• **Problem details**: Only a number is expected here: the count of lines in this data where "fluorescence" occurs.
Start of Dataset content
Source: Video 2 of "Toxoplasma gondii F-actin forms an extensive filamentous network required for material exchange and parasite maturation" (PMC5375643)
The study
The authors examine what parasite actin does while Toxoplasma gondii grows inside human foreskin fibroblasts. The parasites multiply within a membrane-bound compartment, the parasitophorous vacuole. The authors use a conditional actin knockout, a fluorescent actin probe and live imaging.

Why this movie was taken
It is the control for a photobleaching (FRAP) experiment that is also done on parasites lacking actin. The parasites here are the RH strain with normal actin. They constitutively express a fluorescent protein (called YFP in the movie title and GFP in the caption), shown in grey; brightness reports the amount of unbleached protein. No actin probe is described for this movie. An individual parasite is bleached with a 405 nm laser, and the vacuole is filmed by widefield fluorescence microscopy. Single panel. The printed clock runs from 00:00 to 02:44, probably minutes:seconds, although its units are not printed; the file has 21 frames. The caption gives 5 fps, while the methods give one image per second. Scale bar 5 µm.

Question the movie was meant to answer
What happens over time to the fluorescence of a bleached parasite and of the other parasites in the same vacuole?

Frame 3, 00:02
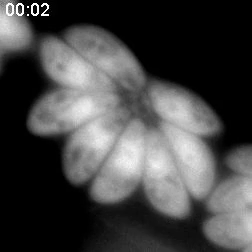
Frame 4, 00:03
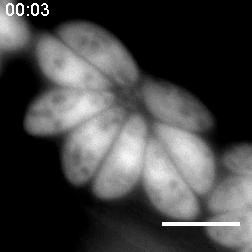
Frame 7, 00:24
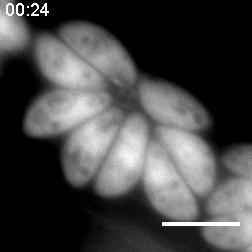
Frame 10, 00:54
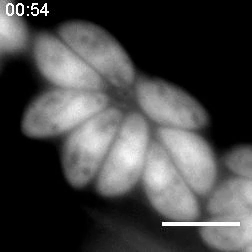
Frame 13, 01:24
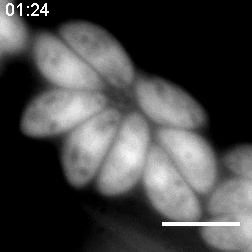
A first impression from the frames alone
The rosette rearranges in the bleaching step and keeps its new shape. Between 00:02 and 00:03 the target and the sibling across the gap shift together by about 0.5-0.6 µm and two siblings swivel by roughly 10°, while parasites outside the rosette stay almost still, so stage drift is a poor explanation. The swivelled siblings do not spring back. Movement of unbleached siblings suggests either a mechanical link, through basal tethers or vacuole packing, or a response of the vacuole to the 405 nm pulse. A brief, lasting displacement could mean that the laser released tension or triggered motility; both are guesses.

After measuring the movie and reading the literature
Bleaching-step jump is probably unrecorded time plus shift
The parasites really are in new positions after the laser step, but the movie's clock conflicts with the published figure and a jump occurs at the bleach in all five bleaching movies checked, so slow shuffling during an unrecorded pause plus a small microscope shift is the likelier cause, though a laser effect is not excluded.

The tests that would decide this, raw timestamps and a mock bleach with the laser off, are not available, so the cause below is inferred from one rosette of eight parasites.

The jump is real. Across the bleach the target moves 0.58 µm, the sibling across the gap 0.51 µm, and the two beside the target turn by about 9° and 8-12°. Image change is eleven times that of the next interval. Two of three objects outside the rosette also shift by about 0.16 µm, so part is probably a common offset; 0.33 µm of relative movement remains.

The first reader's explanations gain interest from the printed one second, which is unreliable. Figure 2A plots points 10 s apart where the movie prints one second, and the target's recovery fits the figure's spacing better (rms 0.59 against 1.94). Methods give no bleach duration.

Two rough internal clocks favour a longer gap. After removing shared motion, seven of eight parasites moved across the jump in the direction they later kept moving. And the dark organelles were reshuffled more across the jump than in the following interval in seven of eight, typically as much as in 60-100 s. Both have an exception: the sibling across the gap later moves the other way, and one bottom parasite shows no extra reshuffling.

Other evidence cuts against a simple gap. Later motion plus a common offset explains about half the step (R² 0.55, leave-one-out 0.40). Organelle patterns in other vacuoles, which missing time should also alter, clearly changed in only one of four patches. All eight parasites moved faster in the first minute after bleaching than later, as a fading laser response might. A change of focal plane could also alter texture. I therefore put unrecorded time plus offset at about 65%, a laser response at 18%, and a microscope reset alone at 15%.

The other movies support something tied to the bleaching procedure. A jump occurs at the bleach in all four other FRAP movies, weakly in one, and in one of them the parasites lack actin; the single unbleached movie has none. This cannot separate the laser from the pause or the stage. Whole-vacuole shifts are leftward in all five, but vertical direction varies between sub-regions.

Figures 2A and 7D show these experiments without mentioning movement. The nearest other paper opened, on CAP, performs similar rosette bleaching; the passages read report protein transfer, not displacement. What is left is a caution: treat this movie's clock, and positions across its bleach, as uncertain. Released tension, triggered motility and tethers are untested.

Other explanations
1. Fast or short-lived laser-evoked response, such as released tension (about 18%). FOR: coincides with the bleach; internal motion faster in the first six 10-s intervals than later in 8 of 8 parasites (for example target 0.050 against 0.036, sibling across the gap 0.027 against 0.014 µm), as a relaxation would give; part of the step is unexplained by later motion; texture drops are clearer in the rosette than in other vacuoles. AGAINST: the clock is unreliable; 'left' hardly turns yet its organelles reshuffle; the actin-knockout movie (n=1) also jumps, which weakens an actin-dependent cause but not a passive one. No inhibitor or laser-off control.

2. Stage or focus reset alone (about 15%; likely as part). FOR: 2 of 3 outside references shift together; whole-vacuole shifts are leftward in 5 of 5 FRAP movies; sharpness drops in Videos 1 (0.043→0.031) and 10 (0.028→0.017). A new focal plane could change texture and apparent shape. AGAINST: translation cannot give 0.33 µm of relative motion; main-movie sharpness changes only 0.0100→0.0105; in-plane blur up to 3 px keeps texture correlation at 0.93 or more, though this does not test imaging a different depth. The vertical direction is inconsistent: in Video 1 the lower-left parasite moves down (+2.55 px), and one fit of Video 5 gives +0.5.

3. Basal tethers rather than crowding: not testable here; both predict correlated neighbours.

4. Tracking noise (<2%): jump visible by eye and 11x the next interval.

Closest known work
PMC5375643 (source; passages and figures opened): same data; step visible in Figure 2A, not remarked.
Nearest opened paper outside the source: PMC6785269 (CAP; passages). Same kind of FRAP on eight-parasite rosettes, bleach at 3 s, 1-s images. The passages report protein transfer, not displacement; its videos were not viewed.
PMC5477499 (Myosin I/J; passages): three pre-bleach images, two 488 nm bleaches, images every 5-10 s; reports connectivity, not displacement.
PMC6147133 (abstract only): scission from residual bodies and disordered vacuoles.
PMC3415426 (abstract only): bleaching during capture.
No paper found reports laser-induced rosette movement (titles and abstracts only). What is left as new is a methods caution about this movie's clock, not a biological finding.

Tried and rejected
Whole-frame phase correlation showed almost no shift although the step is visible, because fixed overlays dominated. First tracking ellipses failed for one sibling (53.9° over frames 3-21); replaced in a check. One control script failed on a software argument, redone in a check. A claim that all jumps point up-left was narrowed to leftward whole-vacuole shifts, because sub-regions disagree vertically. Neighbour-vacuole texture as proof of a gap: mixed, 1 of 4 patches. In-plane blur as a stand-in for refocusing: not decisive. Pre-bleach motion as baseline: too short (RMS 0.036 µm in 2 s).
End of Dataset content
• **Response**: 2